Sharp decline in poverty among US immigrants

The U.S. has witnessed a historic decline in poverty despite the 2007-2009 recession and Covid-19 induced economic turmoil.

The United States reported a significant decline in poverty in recent years across the immigrant population with a particularly sharp drop in child poverty, a Migration Policy Institute (MPI) report revealed. Poverty declined among both naturalized and non-citizen immigrant populations, and across all major racial and ethnic categories, the report further elaborated.

MPI said that despite a surge in the immigrant population during the 2009-2019 decade, poverty amongst the community declined from 9.6 million in 2009 to slightly less than 8 million a decade later in 2019.  The report found that the drop was 25 per cent to 18 per cent in the said period. Drop in poverty continued between 2019 to 2021 period and it went down from 18 per cent to 13 per cent. The significant decline in immigrants’ poverty rate was attributed to the introduction of large-scale government aid packages during the pandemic, in the report

According to the policy institute the decrease in poverty rate trend continued between 2019 and 2021, notwithstanding the economic turmoil generated by the pandemic, as the government at all levels introduced aid programs to blunt the financial harms.

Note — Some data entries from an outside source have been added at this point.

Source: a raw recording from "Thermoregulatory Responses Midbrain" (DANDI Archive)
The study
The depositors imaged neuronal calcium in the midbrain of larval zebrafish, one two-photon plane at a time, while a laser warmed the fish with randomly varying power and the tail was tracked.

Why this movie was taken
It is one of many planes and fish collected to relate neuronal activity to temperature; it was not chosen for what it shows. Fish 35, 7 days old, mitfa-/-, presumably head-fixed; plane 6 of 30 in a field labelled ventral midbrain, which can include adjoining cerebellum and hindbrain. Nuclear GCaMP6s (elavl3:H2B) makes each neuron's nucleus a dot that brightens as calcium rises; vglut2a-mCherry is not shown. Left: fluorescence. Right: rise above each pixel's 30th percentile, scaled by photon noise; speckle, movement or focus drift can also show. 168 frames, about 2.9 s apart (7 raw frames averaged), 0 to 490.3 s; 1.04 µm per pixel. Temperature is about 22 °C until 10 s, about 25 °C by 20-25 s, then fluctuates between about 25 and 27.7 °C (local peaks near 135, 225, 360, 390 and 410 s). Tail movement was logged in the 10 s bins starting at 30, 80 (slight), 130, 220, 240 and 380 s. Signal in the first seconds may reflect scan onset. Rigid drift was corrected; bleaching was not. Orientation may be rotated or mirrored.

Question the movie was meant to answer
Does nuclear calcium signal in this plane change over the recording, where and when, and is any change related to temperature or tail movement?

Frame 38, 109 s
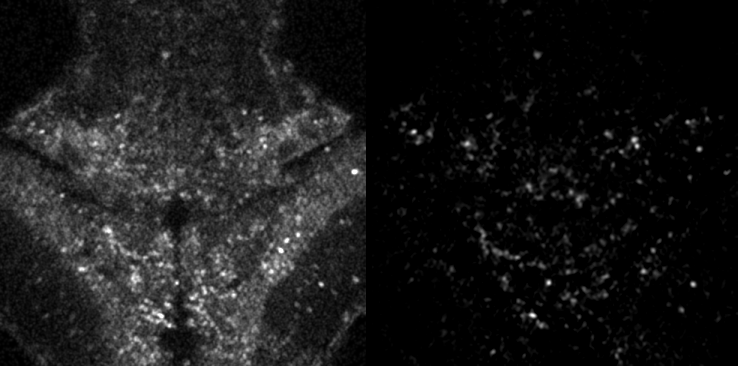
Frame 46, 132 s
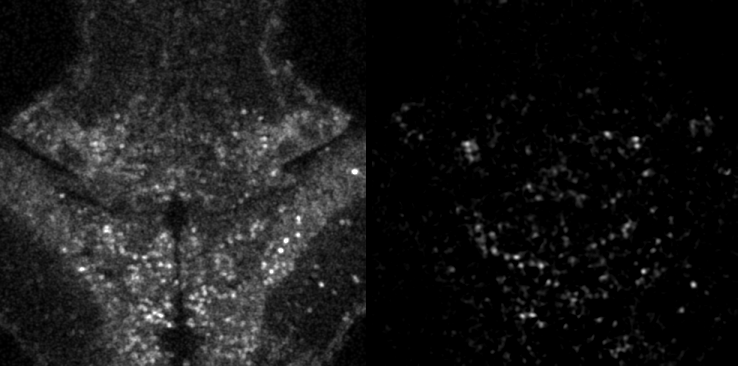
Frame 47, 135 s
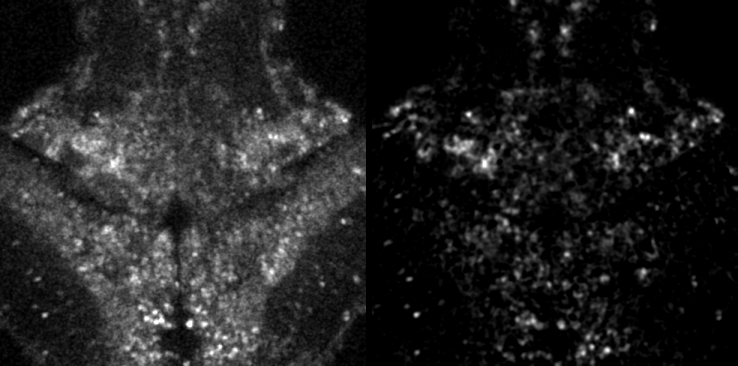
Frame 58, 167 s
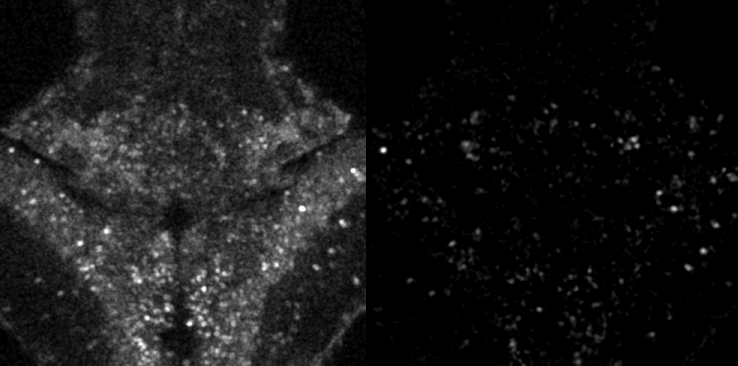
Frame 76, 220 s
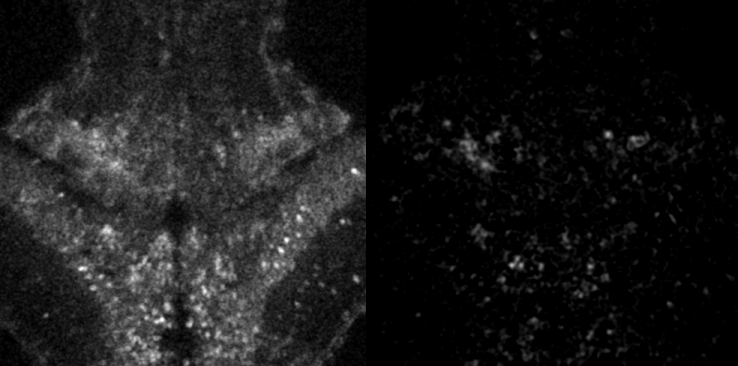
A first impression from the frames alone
Outer tectal neurons brighten repeatedly as the fish cools, without logged swimming. Seen: many nuclei at the outer band ends rise near 65, 182, 211, 300, 323, 349, 376, 404, 425 and 448 s and are quiet around warm peaks (for example 194-203, 288, 361, 385 and 411 s). The summary measured a correlation of about 0.7 with the rate of temperature fall about 6 s earlier, and 26 of 34 nuclei shared the relation. No clear example lies in a bin with logged movement. Knowledge: nuclear GCaMP6s is slow, so part of the lag is sensor delay. Inference: a cooling (OFF-type) thermal signal reaches a region usually treated as visual. It could tell a fish that it is leaving heat. Heat-driven focus change remains the main rival, but here many nuclei rise together without neighbours being lost in exchange.

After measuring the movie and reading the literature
Outer midbrain neurons track cooling rate
In one young zebrafish warmed by a heat laser of fluctuating strength, a patch of neurons at the outer edge of each side of the midbrain brightened several seconds after the modelled temperature began to fall and dimmed after it rose, and this did not depend on swimming.

What cannot be tested here comes first: heat and laser light come from one command, temperature was computed from laser strength, the mCherry channel is missing, and no atlas registration is available. Cause and region name are therefore inferred.

What is seen is strong. In the main movie, nuclei at the outer ends of both midbrain cell bands rise several seconds after temperature starts to fall and dim after it rises. Their pooled trace follows the rate of cooling with r = 0.84 at 8 s; shifted traces reach at most 0.26. It predicts held-out halves, and 42 of 48 nuclei beat their own shift threshold. That threshold is lenient: 110 of 460 nuclei elsewhere pass too. At r above 0.4 the contrast is clearer, 28 of 48 against 32 of 460. The response is also incomplete: after 18 cooling episodes the signal reaches one standard deviation in 11.

Could handling of the data have made it? Seven raw frames were averaged, which blurs timing by about 3 s but cannot create a patch locked to temperature. I used the fluorescence panel, not the baseline-subtracted one. The effect stays without detrending and without clipped nuclei. It is a single plane, not a projection. Focus drift is the serious artefact: left-side shift and sharpness do correlate with the signal. Yet partial correlations remain 0.68 and 0.77 with shift, sharpness and brightness of other regions removed, spots sit on nuclei without dimming partners, and neuropil and skin barely change. Surrounding rings share the signal, and single-nucleus correlations fall when they are subtracted. Removing swim periods raises the correlation to 0.87.

Rate fits far better than level (0.854 against 0.483). Whether cells are excited by cooling, suppressed by warming, or both is open: both fits best here, but cooling alone fits equally well in two other fish.

Does it repeat? Cooling-rate nuclei do, in 5 of 5 other movies by split-half selection. The bilateral outer location does not do so reliably: with one common rule it appears on both sides in 1 of 5, and on the right only in four. My earlier hand-placed boxes gave a kinder picture. Planes differ in depth, so this limits rather than refutes.

The nearest paper, and the source, is PMC10310322, which I opened. It already describes falling-temperature neurons, enriched in forebrain, and cold-excited ones in mid- and hindbrain. Its figures, which I could not see, may include these cells. What is left as possibly new is the compact bilateral outer midbrain patch in this fish: a localised case of a known cell type.

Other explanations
1. Loss of laser light (visual or other light-OFF signal), about 0.10. Not separable by design: light and heat share one command. Laser-like mixtures fit worse (0.52-0.81 vs 0.854) and approach it only when the derivative dominates, but an adapting light-OFF signal would look like a derivative.
2. Heat-driven focus shift or expansion, about 0.07. For: left vertical image shift correlates 0.39 with the signal (SD 0.23 px); sharpness 0.48 left, 0.28 right; left partial r falls to 0.68. Against: partial r stays 0.68 and 0.77 with shift, sharpness and brightness removed; no dimming partners; neuropil and skin at most 2%; source stabilised scans. The decisive mCherry test cannot be run.
3. Temperature dependence of GCaMP brightness, <0.02: median of all nuclei 0.04; level fits poorly.
4. Swimming or arousal, about 0.03: swims fall mostly on warming, but removing them raises r to 0.87. Some non-thermal shared activity remains (residual left-right r 0.27).
5. Warming suppresses ongoing tectal activity, rather than cooling exciting it: a variant of the best explanation; 0.731 alone, not excluded as a component.

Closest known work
PMC10310322 (opened), nearest: the source paper. Same: same dataset; neurons tuned to falling temperature (cluster 4) and to cold (cluster 12, mid- and hindbrain). Differs, and what is left as new: a compact patch at both outer ends of the midbrain band following cooling rate in one fish; the paper's text stresses forebrain for the falling-temperature type and names no such patch.
PMC11105118 (opened, passages): review; zebrafish thermosensory neurons non-adapting, fast-adapting features computed later; fish cold sensor unknown. No tectal cooling signal in those passages.
PMC5777135 (search opening only, not opened): tectal role beyond vision; no temperature there.
PMC5985529 and PMC6763389 (remembered ids tried for earlier Haesemeyer papers; not in the collection, not read): earlier reports of cooling-type cells stay unchecked.

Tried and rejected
Chance from a periodic stimulus: rejected. Swim-linked cause: rejected. Cold level instead of rate: level weight -0.12 to 0.07 with both in the model. Whole-plane sensor effect: rejected. Shared background only: weakened the single-nucleus result but did not remove it. Processing: detrending, clipping and gamma tested or undone; effect stays. Late one-sidedness: not upheld. The same outer location in every fish: rejected. Lag weights of the unregularised filter in a check were erratic and not interpreted. All 10 literature searches used; none returned a paper on tectal cooling cells.

The report highlighted that during the past decade, the proportion of immigrant adults without a high school education decreased and the share with a college degree surged. Significantly, the share of immigrant women in the workforce also grew while the size of immigrant families declined. The report reasoned, “the changing legal status composition of the immigrant population also likely contributed to poverty declines as shares of naturalized citizens and green-card holders rose while the unauthorized share of the foreign-born population fell from 28 percent to 23 percent between 2010 and 2019.”

“In short, the broad, somewhat surprising declines in poverty across the nation’s immigrant population likely result not only from the stronger social welfare policies and spending in recent years but also from the immigrant population’s changing characteristics and positive immigrant integration trends,” MPI researchers Jeanne Batalova and Michael Fix observed.

In 2021, 3.5 million children under age 18 lived in poverty as compared to 12.1 million in 2009. About 2 million of the 3.5 million children in poverty were U.S.-born children with only U.S.-born parents, down from 7.5 million in 2009; over the same period, the number of children of immigrants in poverty fell from 4.6 million to 1.5 million, researchers calculated.

MPI mapped the poverty decline rate among the racial and ethnic groups and noted some developments were poised to reverse some of the poverty declines, including the termination of pandemic-linked assistance, coming at a time of rising inflation. Part of the story will also turn on how well post-pandemic arrivals are integrated into U.S. society, according to a release on the report.